就如自己师傅一样,虽说是个真人,可不一样在龙泉观待着,一样穷的没多少肉吃。
真人不真人的,此时的钟文,确实不去想这么多,而他的脑中,却在想着辈份之事来了。
依着刚才李世民所言,自己师傅李道陵是李渊的堂叔,那就是李世民的堂叔祖,而自己又是李道陵的弟子,这么说来的话,那自己是不是李世民的叔叔啊?
冒似是可以这样论的,毕竟,自己师傅的辈份放在那儿,而自己也确实是李道陵的弟子,那李世民是不是该喊自己一声叔叔呢?
不过,钟文还没傻到张嘴就来上一句:世民侄儿。
真要如此的话,估计他的脑袋早已是挂在长安城墙之上当风水头之用了。
辈份之事,在这李世民面前,还不如一句话好用。
要不然,他也不可能弑兄囚父的,这种事情,钟文心知肚明,而且,打他来到这大殿之时,就开始装疯卖傻,为的就是不让李世民惦记上他自己。
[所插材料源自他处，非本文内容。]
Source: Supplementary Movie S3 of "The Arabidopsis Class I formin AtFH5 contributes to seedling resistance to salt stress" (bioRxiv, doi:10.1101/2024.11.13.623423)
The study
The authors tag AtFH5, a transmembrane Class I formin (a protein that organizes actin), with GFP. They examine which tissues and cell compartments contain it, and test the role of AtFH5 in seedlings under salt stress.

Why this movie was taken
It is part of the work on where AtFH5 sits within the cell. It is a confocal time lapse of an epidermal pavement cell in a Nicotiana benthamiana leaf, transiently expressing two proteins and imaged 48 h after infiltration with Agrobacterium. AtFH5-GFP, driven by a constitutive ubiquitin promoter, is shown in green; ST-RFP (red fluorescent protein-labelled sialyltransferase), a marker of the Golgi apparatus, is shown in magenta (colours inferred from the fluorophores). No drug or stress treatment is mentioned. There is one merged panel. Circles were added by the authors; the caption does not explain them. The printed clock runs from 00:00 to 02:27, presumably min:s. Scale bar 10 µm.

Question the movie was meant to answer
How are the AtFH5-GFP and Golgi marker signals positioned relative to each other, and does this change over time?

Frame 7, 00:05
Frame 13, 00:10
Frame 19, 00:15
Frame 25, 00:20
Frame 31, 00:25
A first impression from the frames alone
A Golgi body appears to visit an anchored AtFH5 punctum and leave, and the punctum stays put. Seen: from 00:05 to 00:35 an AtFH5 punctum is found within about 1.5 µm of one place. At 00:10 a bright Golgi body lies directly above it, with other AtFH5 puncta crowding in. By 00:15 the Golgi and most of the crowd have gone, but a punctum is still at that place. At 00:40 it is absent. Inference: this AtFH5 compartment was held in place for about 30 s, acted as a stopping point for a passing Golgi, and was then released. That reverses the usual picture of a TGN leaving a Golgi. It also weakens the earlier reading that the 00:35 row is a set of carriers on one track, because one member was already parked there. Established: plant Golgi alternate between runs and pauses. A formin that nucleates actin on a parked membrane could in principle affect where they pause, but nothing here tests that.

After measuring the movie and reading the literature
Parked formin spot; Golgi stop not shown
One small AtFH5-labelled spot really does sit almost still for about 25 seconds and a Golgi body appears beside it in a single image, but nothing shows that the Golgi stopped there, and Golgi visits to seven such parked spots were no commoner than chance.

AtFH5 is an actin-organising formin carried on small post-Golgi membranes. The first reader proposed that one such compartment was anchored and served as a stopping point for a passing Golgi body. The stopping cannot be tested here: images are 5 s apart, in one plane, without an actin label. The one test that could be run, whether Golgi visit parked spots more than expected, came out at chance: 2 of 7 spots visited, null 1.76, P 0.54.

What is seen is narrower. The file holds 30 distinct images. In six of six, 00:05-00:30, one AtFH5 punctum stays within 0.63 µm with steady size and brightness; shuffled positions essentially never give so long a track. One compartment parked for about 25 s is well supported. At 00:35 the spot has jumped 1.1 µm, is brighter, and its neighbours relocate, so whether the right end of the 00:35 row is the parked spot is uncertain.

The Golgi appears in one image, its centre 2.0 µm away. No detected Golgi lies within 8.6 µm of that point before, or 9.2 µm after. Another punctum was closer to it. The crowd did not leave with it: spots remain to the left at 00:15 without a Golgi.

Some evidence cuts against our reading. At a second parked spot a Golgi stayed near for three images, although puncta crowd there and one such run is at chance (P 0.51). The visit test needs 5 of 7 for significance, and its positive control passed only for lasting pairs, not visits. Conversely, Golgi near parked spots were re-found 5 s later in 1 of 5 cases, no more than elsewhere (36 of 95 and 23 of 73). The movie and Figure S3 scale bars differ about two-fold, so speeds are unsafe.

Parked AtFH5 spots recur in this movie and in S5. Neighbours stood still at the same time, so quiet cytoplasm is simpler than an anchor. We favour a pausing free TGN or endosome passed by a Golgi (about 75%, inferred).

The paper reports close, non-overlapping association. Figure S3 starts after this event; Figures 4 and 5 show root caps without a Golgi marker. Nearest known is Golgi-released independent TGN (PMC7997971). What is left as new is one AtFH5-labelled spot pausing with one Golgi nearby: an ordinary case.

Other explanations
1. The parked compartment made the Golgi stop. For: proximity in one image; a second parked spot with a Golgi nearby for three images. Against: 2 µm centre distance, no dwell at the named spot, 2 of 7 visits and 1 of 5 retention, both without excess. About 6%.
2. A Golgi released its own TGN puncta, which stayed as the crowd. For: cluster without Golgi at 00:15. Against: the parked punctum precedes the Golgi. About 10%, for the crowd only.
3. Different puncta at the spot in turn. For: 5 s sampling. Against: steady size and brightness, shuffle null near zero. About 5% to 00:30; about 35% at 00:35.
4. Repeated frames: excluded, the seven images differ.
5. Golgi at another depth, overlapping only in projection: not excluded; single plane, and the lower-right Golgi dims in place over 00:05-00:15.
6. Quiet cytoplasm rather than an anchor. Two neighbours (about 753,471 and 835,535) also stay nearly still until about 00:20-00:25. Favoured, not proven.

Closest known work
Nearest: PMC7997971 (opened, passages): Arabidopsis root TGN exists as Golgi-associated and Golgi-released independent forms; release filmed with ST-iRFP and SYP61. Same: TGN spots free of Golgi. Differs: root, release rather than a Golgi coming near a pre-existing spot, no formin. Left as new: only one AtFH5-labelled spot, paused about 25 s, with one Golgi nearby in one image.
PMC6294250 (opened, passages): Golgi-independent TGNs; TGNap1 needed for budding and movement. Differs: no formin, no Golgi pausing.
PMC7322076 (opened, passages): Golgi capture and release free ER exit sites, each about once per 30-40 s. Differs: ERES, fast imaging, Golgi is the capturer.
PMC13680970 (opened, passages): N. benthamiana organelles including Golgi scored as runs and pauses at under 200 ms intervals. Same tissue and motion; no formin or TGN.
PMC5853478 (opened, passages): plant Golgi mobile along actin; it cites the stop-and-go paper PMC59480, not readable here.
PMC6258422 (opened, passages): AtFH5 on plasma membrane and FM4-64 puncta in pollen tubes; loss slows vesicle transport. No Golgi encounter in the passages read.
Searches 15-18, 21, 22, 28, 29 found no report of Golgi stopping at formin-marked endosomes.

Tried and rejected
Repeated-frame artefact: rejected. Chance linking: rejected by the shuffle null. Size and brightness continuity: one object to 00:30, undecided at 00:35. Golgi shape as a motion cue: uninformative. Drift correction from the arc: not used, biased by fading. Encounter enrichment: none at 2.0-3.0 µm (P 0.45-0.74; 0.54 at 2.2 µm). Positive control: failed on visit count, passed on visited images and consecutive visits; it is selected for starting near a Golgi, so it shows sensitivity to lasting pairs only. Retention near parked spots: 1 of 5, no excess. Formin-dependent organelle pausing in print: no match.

哪怕钟文说起来话,基本都是往着非要害之地说去,尽挑着一些让人反感或不喜的话来。
当然,他的这副模样,也是装出来的。
钟文谁都可以不知道,但这唐太宗之名,他必须知道。
来到这宫城之后,他是小心再小心,他可不想因为某些事情,成为李世民的爪牙。
当然,对于那背景之事,他到确实希望如此。
毕竟,在这个时代想要过得好,或者想要有个好前程,自然需要一个强大的背景的。